Jest konserwatystą, a jednak LPR już zapowiedziała wniosek o jego odwołanie. Dlaczego? Ano dlatego, że zapowiedział wycofanie religii ze świadectw maturalnych. LPR przyrównała wręcz jego pracę z działalnością … SLD! To kolejna cecha Ryszarda Legutki – nigdy nie traktował wiary jako oręża walki i jako szaty do przykrycia pustych prokatolickich sloganów. Nie znajduję w żadnej inicjatywie poselskiej LPR tej kadencji niczego, co obroniłoby łacińską cywilizację. Nawet spór o aborcję był wywołany, mam wrażenie, nie dla osiągnięcia celu, ale tylko dla wywołania awantury.
Sądzę jednak, że prof. Legutko więcej zrobi dla wiary i cywilizacji zachodniej niż krzykacze z LPR, czy może dziś już bardziej z LiSu. Zostawi najciekawszy pomysł wprowadzenia mundurków, ale też wycofa się z próby wprowadzenia zasady czytania fragmentów lektur. I bardzo dobrze! Nie można czytać klasyki we fragmentach – mówi Legutko – Co zostaje po przeczytaniu jednego rozdziału „Pana Wołodyjowskiego”?
Kanon lektur? Sądzę, że należy spodziewać się lekkiej korekty w stronę pozycji z kanonu europejskiej myśli konserwatywnej.
Mam nadzieję, że szybko pogrzebie chorą u zarania amnestię maturalną – to przecież jeden z najbardziej antywychowawczych pomysłów! Minister Legutko już na szczęście zapowiada zwrócenie uwagi na sprawę wychowania. Trzeba przerwać sytuację, gdy w szkole można pozostawać łobuzem właściwie bez żadnych konsekwencji.
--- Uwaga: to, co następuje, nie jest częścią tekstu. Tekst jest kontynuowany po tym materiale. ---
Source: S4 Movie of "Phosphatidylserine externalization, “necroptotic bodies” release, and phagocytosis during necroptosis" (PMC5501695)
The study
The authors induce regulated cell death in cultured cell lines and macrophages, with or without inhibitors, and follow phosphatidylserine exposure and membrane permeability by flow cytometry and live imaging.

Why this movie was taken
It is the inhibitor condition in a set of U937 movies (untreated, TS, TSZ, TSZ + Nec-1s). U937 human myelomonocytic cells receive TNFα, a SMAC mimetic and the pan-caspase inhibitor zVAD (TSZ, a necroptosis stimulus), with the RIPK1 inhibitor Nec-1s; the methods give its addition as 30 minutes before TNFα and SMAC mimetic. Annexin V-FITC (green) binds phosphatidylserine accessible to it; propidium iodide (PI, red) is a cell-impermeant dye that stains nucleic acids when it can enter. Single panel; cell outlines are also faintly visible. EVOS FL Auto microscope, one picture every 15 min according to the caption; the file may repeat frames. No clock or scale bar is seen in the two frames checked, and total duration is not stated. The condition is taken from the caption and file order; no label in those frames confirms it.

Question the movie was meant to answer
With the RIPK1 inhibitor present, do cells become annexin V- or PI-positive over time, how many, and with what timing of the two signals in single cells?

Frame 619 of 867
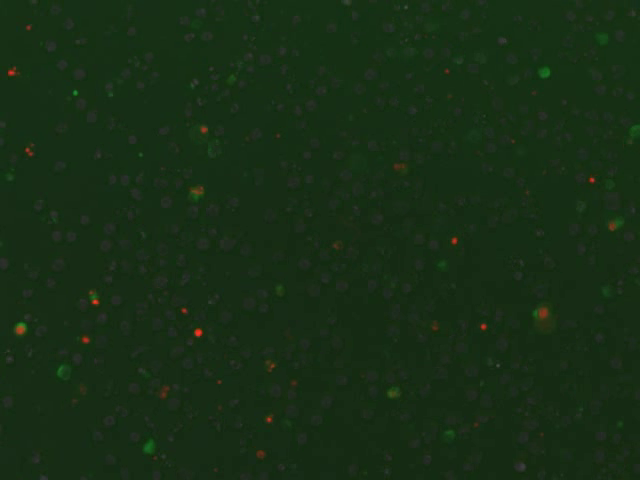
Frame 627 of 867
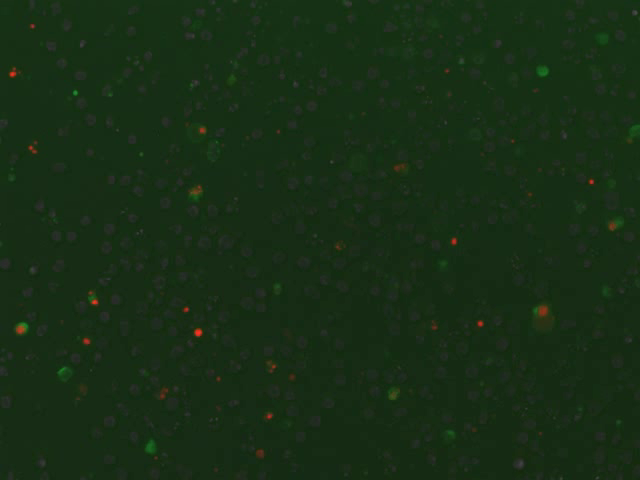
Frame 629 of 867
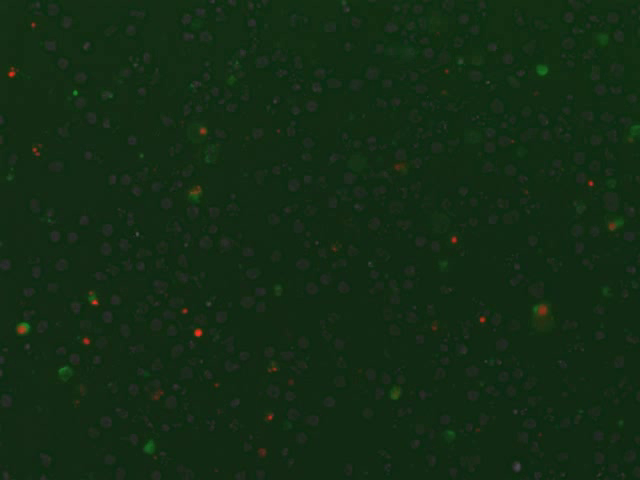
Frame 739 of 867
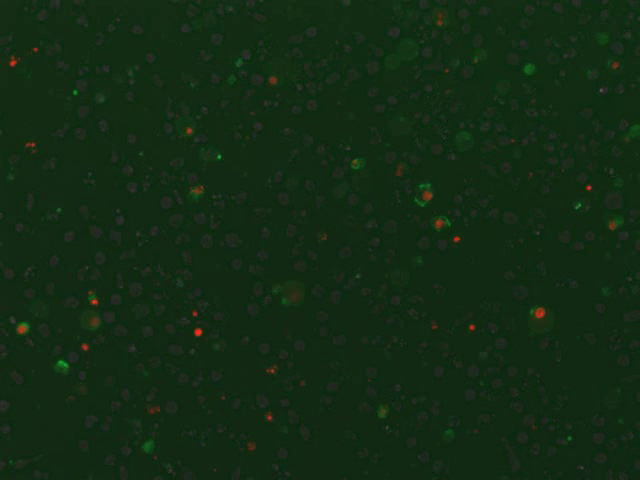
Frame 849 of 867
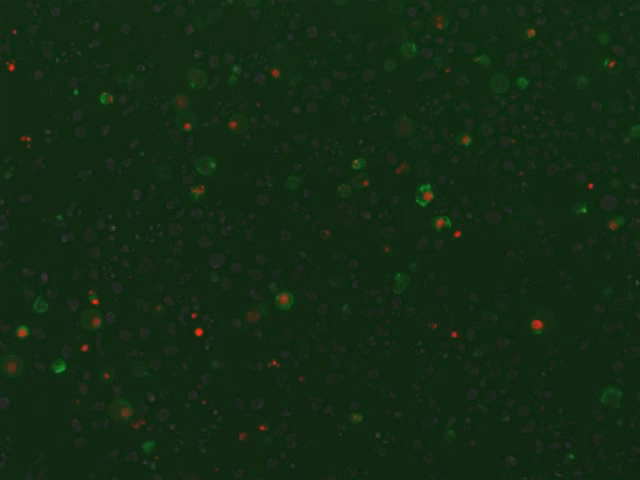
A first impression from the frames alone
One cell may expose phosphatidylserine for about 11 hours before its barrier fails. Seen: a broad, faint annexin V disc without obvious PI lies at nearly the same place relative to its neighbours in frames 570, 627, 629, 644, 693, 718, 739, 743 and 768. At about 792 it shows weak PI, and by 817 it is a tight PI core with an annexin V crescent. If it is one cell, the lead is about 44 pictures (roughly 11 h at the caption's 15 min). My earlier note gave only 'over two hours', while the first cell to die had a lead of one picture. Inference: exposure does not commit a cell to prompt lysis. The cell may hold a sublytic state, for example MLKL damage balanced by ESCRT-III repair, and then fail. This connects the cells that never admit PI with those that lyse. Weakness: the disc is very faint near frames 594-619, so its identity across that gap is not certain.

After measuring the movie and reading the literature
One long annexin-to-dye lag, probably not 11 hours
In the inhibitor well, 1 of 16 late-dying cells checked by eye showed annexin V for about 39-46 pictures before its membrane let dye in; the paper's own labelled stills suggest that is one to two and a half hours rather than eleven, and untreated cells can do it too.

The cell is real, and it is an outlier. In the well given TNF, SMAC mimetic, zVAD and Nec-1s, a faint annexin V disc appears near x 471, y 133 at about frame 563-571, drifts with its neighbours, brightens and broadens. Tracking it through every unique picture gives no step above 3.2 px from frame 563. Annexin climbs from noise to about 10 grey levels while the PI index stays near baseline until about 787, then rises sharply at 791-807. The lag is 39 pictures by threshold and about 46 by eye. The earliest part cannot be told from noise by measurement, and some of the early rise may be the cell coming into focus. Among 16 late PI events viewed in this movie, this is the only one so long; the others lead by about 1-20 pictures.

Eleven hours is not supported. No clock is in the file. Fig 1F prints stills labelled 1.5, 3 and 4.5 h that are rotated crops of S2 and S3. Five matched panels lie about 100 file frames, or 20 pictures, per labelled hour: near 3 minutes a picture, not 15. The TSZ wave of PI entry agrees. It takes 71 pictures to go from 46 to 233 positive objects, 18 h by the caption, whereas flow cytometry shows most U937 cells double-positive by 4.5-7 h. The lag is then one to two and a half hours. That the caption rather than the labels is wrong is inference, and the labels leave an unexplained offset of about 1.5 h.

The mechanism is untested. Nothing in the movie reports MLKL or ESCRT-III. This lag does exceed all 15 TSZ cells viewed, which would suit a slowed necroptosis. But three untreated cells, chosen because they were long, have leads of about 58 pictures or more, one of them an annexin-ringed cell that swells into the same kind of disc. Final PI and annexin counts in the Nec-1s well resemble untreated and fall far below TSZ, although the Nec-1s well started lower and so gained somewhat more. Background death is sufficient; leaky necroptosis is not excluded.

The biology is the paper's own subject: PS exposure before permeability (Figs 1, 2, S2), and annexin-single-positive cells 'not committed to die', some PI-negative hours after sorting (Fig 5E). Variable delays are described in HT29 cells (PMC7305196). What is left is one clean single-cell trace, and a warning that times taken from the caption of these U937 movies may be about five-fold too long.

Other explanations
1. Sublytic MLKL damage held by ESCRT-III: about 10%. For: this lag exceeds all 15 TSZ cells viewed. Against: RIPK1 inhibitor present, untreated cells match or exceed it, and the other 15 cells in its own well are shorter. Needed and not runnable here: pMLKL, CHMP4B or NSA readouts in the same cell. 
2. Two cells at one site: about 5%; no jump in the track, and only the stretch before about 600 leaves room. 
3. A cell already annexin-positive that settled into focus, so the onset date is partly optical: about 25%. For: almost no grey outline at 545-571, and its brightfield signal (R, B) rises with the green until about 653. Against: annexin excess doubles again afterwards while R and B stay flat. No focal series to test it. 
4. Late barrier leak before PI becomes visible: about 15%. The paper describes annexin+, amine-dye+, PI- cells (Fig 2, S2 Fig). No third dye in the movie. 
5. Exposure or display step: about 3%. The step at 629 comes after the disc is first seen; measured against local background. 
These are not mutually exclusive.

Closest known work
Nearest: PMC5501695 (source, opened in parts). Same: PS before PI, a non-committed annexin-single-positive state, some of it lasting hours (Fig 5E). Differs: populations, no single-cell lag under Nec-1s. Left as new: one tracked cell, and the clash between caption interval and figure labels. 
PMC7305196 (opened at passages). Same: time-lapse annexin V and death dye in TNF necroptosis; onset of death after membrane damage spreads to a neighbour is 'highly variable'. Differs: HT29 cells, no RIPK1 inhibitor in the passages read. 
PMC6551822 (opened at passages): authors' commentary, same claims. 
PMC9622947 (opened at passages): review stating that ESCRT-III delays MLKL-mediated death; no matching trace there. Gong et al. 2017 was seen only as a citation.

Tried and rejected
Automatic lag lists in four movies were not used to compare conditions. They find the target, but of the four main-movie events after frame 430 flagged at 39 pictures or more, only the target holds by eye; the other three (47, 137, 148) were spurious or a neighbour. Medians were 9 main, 18 untreated, 21 TSZ, 13 TS. 
My first version claimed long lags in 3 of 3 other movies; dense tracking and viewing leave only S1. 
In S3, most of the 14 random PI events show no clear annexin disc first (about 3 do, by 10-20 pictures), so annexin-first is not universal at this image quality. 
Picture count of 216 by raw difference counted codec refreshes; the correlation count gave 175, and 174 in S1 and S2. The S3 count of 123 is unreliable. 
Cell counts as a clock: main rises, S1 falls; dropped.

Nie będą mieli łatwo jego przeciwnicy. Do ataku już przystąpiła Barbara Środa w „Gazecie Wyborczej” wytykając mu, że lubi Polskę, „partię PiS”, prawicę, Platona, Pana Boga oraz porządek społeczny. Co za rekomendacja! Ta znana feminazistka – cóż za trafne określenie! – nie może przeżyć, że nowy minister nie za bardzo lubi „…tolerancji, […] sadyzmu erotycznego, małych dziewczynek w obcisłych rajtuzach z lycry, kanibalizmu, pornografii…” (cytat za artykułem z 16 sierpnia!).
Profesor Legutko będzie znacznie poważniejszym i trudniejszym przeciwnikiem dla lewicy niż Roman Giertych. Ten ostatni miał skłonność do sztubackich wyskoków i był łatwym celem dla lewackich ataków – warto przypomnieć masowe młodzieżowe pikiety i protesty po objęciu przez niego resortu. Profesor Legutko narzuca przeciwnikom wysoki poziom debaty. Nie będzie miejsca na głupawe slogany i pokrzykiwania, bo tego języka Legutko słusznie nie uznaje i nie będzie się nim przejmował.
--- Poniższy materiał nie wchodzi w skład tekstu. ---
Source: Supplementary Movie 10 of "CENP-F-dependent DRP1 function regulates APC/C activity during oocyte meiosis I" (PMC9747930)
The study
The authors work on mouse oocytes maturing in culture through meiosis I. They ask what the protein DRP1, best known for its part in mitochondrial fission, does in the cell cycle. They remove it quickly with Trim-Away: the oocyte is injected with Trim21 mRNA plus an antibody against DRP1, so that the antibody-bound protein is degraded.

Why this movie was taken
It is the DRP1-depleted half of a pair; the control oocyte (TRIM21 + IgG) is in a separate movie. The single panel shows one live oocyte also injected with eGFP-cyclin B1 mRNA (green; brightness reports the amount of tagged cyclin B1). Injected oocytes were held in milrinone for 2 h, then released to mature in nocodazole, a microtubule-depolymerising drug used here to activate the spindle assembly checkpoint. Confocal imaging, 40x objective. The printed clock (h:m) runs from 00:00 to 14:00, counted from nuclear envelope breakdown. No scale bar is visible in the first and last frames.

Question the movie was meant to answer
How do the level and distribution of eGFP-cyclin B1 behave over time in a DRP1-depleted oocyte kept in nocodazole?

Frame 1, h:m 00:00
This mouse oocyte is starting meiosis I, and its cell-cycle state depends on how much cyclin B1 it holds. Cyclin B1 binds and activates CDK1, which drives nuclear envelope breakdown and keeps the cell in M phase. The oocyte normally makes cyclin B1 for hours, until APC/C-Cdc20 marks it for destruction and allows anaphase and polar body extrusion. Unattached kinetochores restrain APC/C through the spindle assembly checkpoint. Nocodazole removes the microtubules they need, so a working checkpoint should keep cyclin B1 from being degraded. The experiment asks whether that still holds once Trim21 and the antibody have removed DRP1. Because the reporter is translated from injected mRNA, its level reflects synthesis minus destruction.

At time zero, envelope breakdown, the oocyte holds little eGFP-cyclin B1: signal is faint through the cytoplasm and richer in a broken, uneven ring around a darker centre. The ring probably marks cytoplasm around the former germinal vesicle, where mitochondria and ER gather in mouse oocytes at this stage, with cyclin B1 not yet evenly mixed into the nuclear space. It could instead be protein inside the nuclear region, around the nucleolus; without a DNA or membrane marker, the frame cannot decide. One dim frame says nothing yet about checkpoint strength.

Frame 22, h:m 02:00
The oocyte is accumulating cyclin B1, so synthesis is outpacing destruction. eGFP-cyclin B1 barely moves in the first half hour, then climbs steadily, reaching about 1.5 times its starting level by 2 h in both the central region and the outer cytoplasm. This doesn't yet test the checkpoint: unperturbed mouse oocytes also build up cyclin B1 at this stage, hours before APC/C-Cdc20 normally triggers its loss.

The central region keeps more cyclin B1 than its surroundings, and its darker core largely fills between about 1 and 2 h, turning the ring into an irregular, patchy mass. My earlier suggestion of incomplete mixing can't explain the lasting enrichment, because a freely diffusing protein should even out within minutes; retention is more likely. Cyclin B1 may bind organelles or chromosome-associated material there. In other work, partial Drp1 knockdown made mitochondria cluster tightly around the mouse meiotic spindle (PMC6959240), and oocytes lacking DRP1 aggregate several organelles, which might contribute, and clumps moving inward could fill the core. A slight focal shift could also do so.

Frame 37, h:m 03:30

Dzięki temu być może opinia publiczna łatwiej zrozumie sens konserwatywnych postulatów. Z taką nadzieją przyjmuję wejście Ryszarda Legutki do ministerstwa edukacji.
Wielka szkoda jedynie – i tu swe pretensje kieruję do premiera Kaczyńskiego – że tak późno wpadł na pomysł tej niezwykłej i cennej nominacji. Walka o polską szkołę z ministrem Legutką od początku rządu PiS byłaby ciekawsza i bardziej owocna.